Since I never know what to wear and my hair was starting to look like Bo Duke's, I decided I needed a haircut to make me feel better. I unpacked my Mandy Moore pics and got out the phone book. I found a lot of strangely named salons ("Hotheads" and "Total Concern for the Bride"), so I decided to get out of the house and do some drive-bys of these places. I ended up getting my hair cut in Regis at the mall by a woman named Jesus (she went by Maggie) who told me she had washed my hair twice so I wouldn't have to wash it the next day.

I also have some blue Nike casual tennis shoes that I have taken to wearing daily. They are comfortable and cute and have a small pattern of clusters of three flowers. It turns out though that the clusters of three flowers look like paw prints and peeps think I'm running around in "Blue's Clues" shoes. Not exactly chic, I know. But it hasn't stopped me from wearing them everyday no matter what color or style of top I have on.

I never said "top" until I married Neil who always says it when I ask him what I will wear. "What will I wear today, husband?" "Jeans and a top" is his standard, very helpful reply. I think it's because he doesn't know whether he should say shirt or blouse or better yet, something specific. But it's still cute and I'm going to stick with it. It's the least I can do now that he is trying to sport a southern accent.

Friday, February 10, 2006

I'm Married Now, Suckahs

Evabody told me that married life would be an adjustment. But as I sit here at 1 o'clock in the afternoon in my bathrobe with my orange juice, all I know is, my adjustment just hasn't been that bad. I mean, would you have to adjust to being asleep at 10:30 in the morning when your husband brings you a bowl of homemade cake frosting to eat? or when you are instant messaging in your pajamas at 3 p.m. while downing some little smokies? I don't think so. And what if you had your own bedside table with a drawer containing 4 lbs. of Snickers Minis and a bottle of Tums? I don't think I'd hear you complaining either.

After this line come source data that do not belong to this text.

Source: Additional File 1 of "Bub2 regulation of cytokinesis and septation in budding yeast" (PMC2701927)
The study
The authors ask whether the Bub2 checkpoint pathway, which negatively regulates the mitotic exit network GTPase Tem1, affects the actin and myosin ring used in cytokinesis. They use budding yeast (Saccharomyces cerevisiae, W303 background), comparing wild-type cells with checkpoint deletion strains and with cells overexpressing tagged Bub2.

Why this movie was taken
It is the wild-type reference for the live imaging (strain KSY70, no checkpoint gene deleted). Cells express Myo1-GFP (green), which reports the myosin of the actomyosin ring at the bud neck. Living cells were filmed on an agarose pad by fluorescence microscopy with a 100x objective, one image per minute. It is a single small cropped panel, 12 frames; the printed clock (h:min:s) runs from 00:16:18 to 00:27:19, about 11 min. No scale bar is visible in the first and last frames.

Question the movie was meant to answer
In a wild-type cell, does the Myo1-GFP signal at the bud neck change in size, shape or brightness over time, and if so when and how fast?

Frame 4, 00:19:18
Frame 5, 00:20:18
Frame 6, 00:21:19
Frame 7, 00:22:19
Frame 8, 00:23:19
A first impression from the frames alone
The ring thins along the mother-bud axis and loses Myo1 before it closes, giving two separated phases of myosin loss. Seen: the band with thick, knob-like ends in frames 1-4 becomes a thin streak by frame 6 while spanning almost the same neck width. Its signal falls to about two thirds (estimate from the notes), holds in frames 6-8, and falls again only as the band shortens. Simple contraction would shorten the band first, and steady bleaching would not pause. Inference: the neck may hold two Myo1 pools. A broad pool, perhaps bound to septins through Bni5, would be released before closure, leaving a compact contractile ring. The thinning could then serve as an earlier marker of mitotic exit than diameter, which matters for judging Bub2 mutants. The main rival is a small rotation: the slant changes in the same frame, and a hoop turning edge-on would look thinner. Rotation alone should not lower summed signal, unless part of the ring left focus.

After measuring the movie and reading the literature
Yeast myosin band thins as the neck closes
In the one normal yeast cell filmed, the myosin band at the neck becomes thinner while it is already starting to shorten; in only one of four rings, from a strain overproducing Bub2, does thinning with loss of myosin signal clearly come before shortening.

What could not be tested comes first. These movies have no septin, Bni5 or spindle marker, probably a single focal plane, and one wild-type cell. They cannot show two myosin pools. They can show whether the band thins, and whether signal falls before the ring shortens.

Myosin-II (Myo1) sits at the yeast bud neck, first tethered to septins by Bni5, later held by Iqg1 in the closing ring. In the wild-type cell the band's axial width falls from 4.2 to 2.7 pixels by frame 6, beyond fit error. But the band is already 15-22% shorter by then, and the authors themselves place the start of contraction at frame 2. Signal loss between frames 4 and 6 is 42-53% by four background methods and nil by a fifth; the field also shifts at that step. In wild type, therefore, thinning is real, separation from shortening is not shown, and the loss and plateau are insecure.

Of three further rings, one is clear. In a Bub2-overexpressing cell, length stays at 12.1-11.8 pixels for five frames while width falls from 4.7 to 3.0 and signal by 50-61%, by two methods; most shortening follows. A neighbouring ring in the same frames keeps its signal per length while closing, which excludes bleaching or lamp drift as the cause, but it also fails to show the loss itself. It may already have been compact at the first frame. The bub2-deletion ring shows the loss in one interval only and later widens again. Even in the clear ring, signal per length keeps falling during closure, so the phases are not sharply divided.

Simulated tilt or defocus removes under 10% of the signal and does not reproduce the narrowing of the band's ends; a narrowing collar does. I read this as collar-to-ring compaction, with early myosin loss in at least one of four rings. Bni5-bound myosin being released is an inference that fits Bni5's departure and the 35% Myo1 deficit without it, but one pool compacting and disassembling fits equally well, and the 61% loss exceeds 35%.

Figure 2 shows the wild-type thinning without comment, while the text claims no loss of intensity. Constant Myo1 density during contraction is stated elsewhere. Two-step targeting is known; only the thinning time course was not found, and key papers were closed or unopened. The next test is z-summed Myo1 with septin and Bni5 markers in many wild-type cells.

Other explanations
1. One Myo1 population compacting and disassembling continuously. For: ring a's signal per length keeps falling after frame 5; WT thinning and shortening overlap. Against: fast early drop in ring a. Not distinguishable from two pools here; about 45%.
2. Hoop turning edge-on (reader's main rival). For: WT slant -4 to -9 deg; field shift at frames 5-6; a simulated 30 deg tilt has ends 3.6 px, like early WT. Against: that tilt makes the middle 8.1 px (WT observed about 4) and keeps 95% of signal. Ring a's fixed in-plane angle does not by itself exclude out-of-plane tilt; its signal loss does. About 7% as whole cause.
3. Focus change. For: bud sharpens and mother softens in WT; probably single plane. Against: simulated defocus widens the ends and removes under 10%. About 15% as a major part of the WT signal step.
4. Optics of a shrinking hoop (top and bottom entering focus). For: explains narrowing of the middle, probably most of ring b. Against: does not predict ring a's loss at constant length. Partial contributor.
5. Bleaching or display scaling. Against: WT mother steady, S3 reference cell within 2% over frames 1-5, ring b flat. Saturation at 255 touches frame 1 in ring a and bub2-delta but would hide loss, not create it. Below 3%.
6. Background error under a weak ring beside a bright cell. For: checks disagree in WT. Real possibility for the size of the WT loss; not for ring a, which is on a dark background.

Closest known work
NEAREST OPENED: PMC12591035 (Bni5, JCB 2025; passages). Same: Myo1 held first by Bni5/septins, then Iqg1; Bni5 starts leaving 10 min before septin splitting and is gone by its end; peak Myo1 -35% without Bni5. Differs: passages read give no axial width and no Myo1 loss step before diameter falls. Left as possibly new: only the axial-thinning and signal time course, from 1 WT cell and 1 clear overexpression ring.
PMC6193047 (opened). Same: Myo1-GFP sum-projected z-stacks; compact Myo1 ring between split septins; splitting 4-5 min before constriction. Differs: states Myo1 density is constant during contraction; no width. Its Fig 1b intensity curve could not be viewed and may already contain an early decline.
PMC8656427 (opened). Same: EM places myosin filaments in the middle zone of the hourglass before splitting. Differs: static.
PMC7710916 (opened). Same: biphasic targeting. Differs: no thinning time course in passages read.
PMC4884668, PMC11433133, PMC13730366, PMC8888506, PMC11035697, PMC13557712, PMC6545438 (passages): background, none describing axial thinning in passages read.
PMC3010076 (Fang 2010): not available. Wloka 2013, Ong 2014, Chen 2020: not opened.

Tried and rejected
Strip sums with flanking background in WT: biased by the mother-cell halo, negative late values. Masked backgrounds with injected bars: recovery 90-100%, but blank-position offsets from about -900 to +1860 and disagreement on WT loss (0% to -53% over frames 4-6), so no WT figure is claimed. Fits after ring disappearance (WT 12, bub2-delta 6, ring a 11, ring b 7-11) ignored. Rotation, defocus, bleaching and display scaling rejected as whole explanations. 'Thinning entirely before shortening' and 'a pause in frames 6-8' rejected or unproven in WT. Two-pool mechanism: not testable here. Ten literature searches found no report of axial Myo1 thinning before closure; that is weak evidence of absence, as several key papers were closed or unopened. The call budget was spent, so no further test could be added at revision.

Plus, it's not like we're one of these gag-me cheesey couples with matching hiking pants and water bottles who can never be apart. Neil is perfectly happy to wear his hiking pants while cooking up some supper in the kitchen while I wear mine in the other room to watch Beauty and the Geek 2.

Now that all the wedding stuff is over, this seems like cake. I mean, it wasn't really ideal to be ralphing in front of my fiance on the trip from Tennessee to Utah before our wedding. Or when our sheepherder sealer consistently mispronounced my name. Or when he mispronounced pornography (as phonography) for that matter. But is mentioning pornography during a marriage ceremony really a good idea anyway?

And maybe the officiator at our ring ceremony did use my mother's first name instead of mine. And maybe I did nail my 14-year-old sister in the face when I tossed my bouquet. But these were all just trivial bumps on the road to a fabulous life with a man who is just happy when I address him as "husband" because it's a step in the right direction from "dude."